• TASK GOAL:
Provide only the number of lines below in which the string "Alzheimer" occurs.

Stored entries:
□ □ □ □ □

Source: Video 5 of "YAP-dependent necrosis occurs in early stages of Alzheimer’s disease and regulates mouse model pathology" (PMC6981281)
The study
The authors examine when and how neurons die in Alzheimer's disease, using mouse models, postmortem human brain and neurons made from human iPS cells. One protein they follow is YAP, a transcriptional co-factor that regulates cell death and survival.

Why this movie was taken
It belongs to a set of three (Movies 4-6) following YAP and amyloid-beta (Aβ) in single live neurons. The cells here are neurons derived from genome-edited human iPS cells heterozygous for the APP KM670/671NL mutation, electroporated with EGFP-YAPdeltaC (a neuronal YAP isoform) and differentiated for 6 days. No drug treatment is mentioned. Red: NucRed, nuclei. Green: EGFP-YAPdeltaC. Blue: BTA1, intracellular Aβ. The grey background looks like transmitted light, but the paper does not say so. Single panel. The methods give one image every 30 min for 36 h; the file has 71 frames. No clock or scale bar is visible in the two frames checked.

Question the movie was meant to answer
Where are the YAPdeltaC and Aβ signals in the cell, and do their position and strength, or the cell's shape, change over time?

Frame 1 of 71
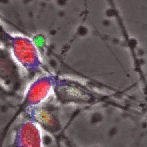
These are human iPS-cell-derived neurons carrying one copy of the APP KM670/671NL ("Swedish") mutation, which is known to favour β-secretase cutting of APP and so raise Aβ production. YAP normally shuttles between cytoplasm and nucleus, where it partners transcription factors such as TEAD. The neuronal isoform YAPdeltaC is truncated at its C-terminus, and in other work it protected neurons, through TEAD, from a slow necrosis caused by blocked transcription [PMC5709507]. Its location therefore matters: kept out of the nucleus, it could not support a survival programme there. The movie asks whether Aβ build-up accompanies such a shift, and whether cell shape fails with it.

At the start, three neurons have smooth, oval, NucRed-positive nuclei, and the two fully in view have tapered somata continuous with neurites, so they look structurally intact. BTA1 already marks Aβ in their thin perinuclear cytoplasm, concentrated at the poles where processes leave. EGFP-YAPdeltaC is not evident in these nuclei. Its strong signal fills a small round body against the uppermost neuron, without visible NucRed; this could be a swelling of that neuron, a separate cell or a detached fragment. Two neighbouring cells show weak, speckled mixed signal, too faint to assign confidently to YAPdeltaC.

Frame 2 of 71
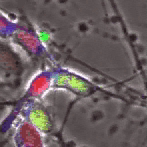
The two neighbours of the middle neuron now clearly carry EGFP-YAPdeltaC, largely overlapping NucRed in oval, nucleus-sized areas. Much of their YAPdeltaC therefore appears nuclear, where it could reach its transcription-factor partners. This resolves the faint mixed signal I could not assign earlier. Nuclear import can be that fast, but neither cell showed a bright cytoplasmic pool to import from, and both brightened together within one interval, so a change of focus or display threshold is at least as likely as new import or synthesis.

BTA1 now marks Aβ along the thin process between the upper and middle neurons and in the process at the middle neuron's opposite pole. Aβ-containing vesicles may be entering neurites, though focus could also contribute. The upper neuron's NucRed is dimmer and its soma narrower as another BTA1-positive cell comes into view beside it. The YAPdeltaC-filled round body stays against this neuron as it shifts, suggesting adhesion. Somata and neurites remain intact.

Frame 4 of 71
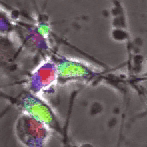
The middle neuron is pulling in the thick, BTA1-positive process at its lower pole. The process shortens sharply within one interval, and by now the soma is compact and angular with a brighter halo, suggesting a thicker, less spread cell. BTA1 signal now flanks the nucleus, so Aβ-bearing cytoplasm was probably drawn back with the process, weakening my idea of vesicles spreading into neurites. Actomyosin contraction could do this, during ordinary movement of a young neuron or as early loss of adhesion; its compact, NucRed-positive nucleus does not yet show death.

The lowest neuron changes more strongly. Its tapered soma becomes a broad, round outline, with the shrunken NucRed area pushed to one side of a reporter-poor, granular region. This could be cytoplasmic swelling or rounding; it has no visible YAPdeltaC, so the change does not need the reporter.

Both YAPdeltaC-expressing neighbours keep the reporter mainly over NucRed, but a fainter pool at one pole overlaps BTA1, placing some YAPdeltaC in Aβ-containing cytoplasm. The lower neighbour strengthens steadily; the other dips before recovering, so its brightening is not yet a trend. The round body now shows slight mixed signal, possibly NucRed, which would favour a small cell or nucleus-containing fragment.

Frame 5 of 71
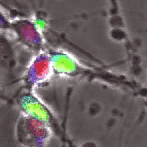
The upper YAPdeltaC-expressing neuron is now rounding up, as the middle neuron did earlier. Its soma shortens from a spindle to a compact oval within one interval and gains a brighter halo, while a thick process still anchors it on the far side. The upper and middle neurons, this neighbour and the round body also shift together while nearby background bodies barely move, so adhesion and neurite tension probably couple them, with actomyosin pulling.

In many adherent cells, rounding drives YAP out of the nucleus. Here YAPdeltaC stays mainly over NucRed; its stronger signal may partly reflect a thicker cell. The pole facing the middle neuron now shows stronger YAPdeltaC-BTA1 overlap, which could be Aβ-containing cytoplasm gathered there as the cell contracts, but is not evidence of export.

The upper neuron's nucleus is a broad oval again, so its earlier narrowing and dimming were reversible, probably orientation or focus. The round body's possible NucRed has not held up.

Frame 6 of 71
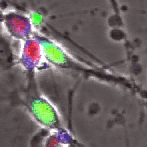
The upper cluster and the lower pair are now moving apart while the background bodies barely move, so this is cell motility rather than field drift. The upper cells travel more than half a soma length and the lowest neuron most of one, but the lower YAPdeltaC-expressing neuron slides only about a quarter. A broad, faint process spans the gap from the middle neuron's lower pole, probably stretched as the cells separate. The lowest neuron now has a rounded soma with a smooth, dark, reporter-poor bulge against one side, which fits a swelling filled with watery cytoplasm or an enlarged compartment.

The upper YAPdeltaC-expressing neuron has become a spindle again, still aligned with its thick, anchored process, so its rounding was reversible and does not indicate early death. Cycles of soma contraction and extension fit migrating young neurons, in which actomyosin and microtubule motors carry the nucleus forward.

YAPdeltaC stays mainly over NucRed in both cells through these shape changes. The lower one widens, and its YAPdeltaC-BTA1 pole shrinks to a faint edge; its Aβ-containing cytoplasm may have been redistributed or hidden by the nucleus, so this need not mean Aβ clearance or YAPdeltaC import. BTA1 gathers at the middle neuron's lower pole, again moving with its cytoplasm.

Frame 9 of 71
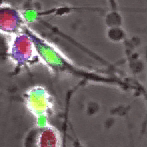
The lower YAPdeltaC-expressing neuron loses its spread shape abruptly. It stays a smooth spindle until the last half hour, then rounds up inside a very bright halo with lumpy edges. A small YAPdeltaC-filled body without visible NucRed appears between it and the lowest neuron. This is probably cytoplasm in a bleb or retracting process, giving the first clear non-nuclear YAPdeltaC pool, though a detached fragment is possible. Most YAPdeltaC still overlaps NucRed, whose relative contribution has risen, consistent with nuclear compaction or simply a thicker cell. BTA1 overlaps YAPdeltaC at the opposite pole. Early death, strong contraction or mitotic rounding of a residual progenitor could each explain this; recovery or fragmentation would help decide.

The upper YAPdeltaC-expressing neuron instead elongates gradually. Its BTA1-positive pole draws out into a tapered process while YAPdeltaC stays over the nucleus, fitting extension. The middle neuron's broad gap-spanning process gives way to finer ones, suggesting retraction, while its Aβ remains perinuclear.

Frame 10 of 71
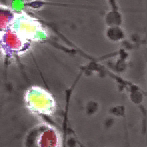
The upper YAPdeltaC-expressing neuron abruptly contracts toward the upper cluster. Within one interval its long spindle becomes a compact soma with an intense halo, and its thick anchored process is replaced by a thinner one with a swollen end. An adhesion probably gave way, letting actomyosin tension pull the soma in; the nearby neurite junction has shifted the same way. The gradual elongation I read as extension may therefore have been partly stretching under tension.

YAPdeltaC now forms a distinct patch with little NucRed at the pole where this process leaves, and overlaps BTA1 at the opposite pole, with mixed YAPdeltaC-NucRed between. This could be cytoplasm gathered by contraction rather than nuclear export; the halo washes out the overlay, so strengths are unreliable.

The lower YAPdeltaC-expressing neuron smooths into an oval and its small YAPdeltaC-filled body disappears, favouring a reabsorbed bleb or process over fragmentation. It remains rounded, with YAPdeltaC largely over NucRed, so early death or mitotic rounding remains possible.

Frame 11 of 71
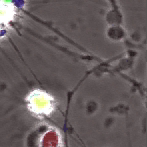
The upper cluster lurches away from the lower cells, carrying most of its somata out of view while the background bodies stay nearly still. The middle neuron's fine process lengthens, its far end still near the lower YAPdeltaC-expressing neuron, so the somata probably travel while attached neurites stretch or pay out. The swollen end of the upper YAPdeltaC-expressing neuron's process and the neurite junction move the opposite way, so their earlier shift toward the cluster was not sustained pulling; outgrowth or tension from the far side could move them. That neuron's polar YAPdeltaC patch is no longer distinguishable, leaving export unsupported.

The lower YAPdeltaC-expressing neuron contracts further from a smooth oval into a ball with a ragged, brighter margin, so its smoothing was not recovery. The visible YAPdeltaC–NucRed overlap shrinks to a central core, but halo obscures the rim, where BTA1 overlap nearly vanishes, so neither nuclear condensation nor Aβ loss can be inferred. Renewed cortical contraction or blebbing is likely; early death and mitotic rounding both remain possible. The lowest neuron changes little.

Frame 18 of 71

□ □ □ □ □

• ANSWER FOR THIS EXERCISE:
2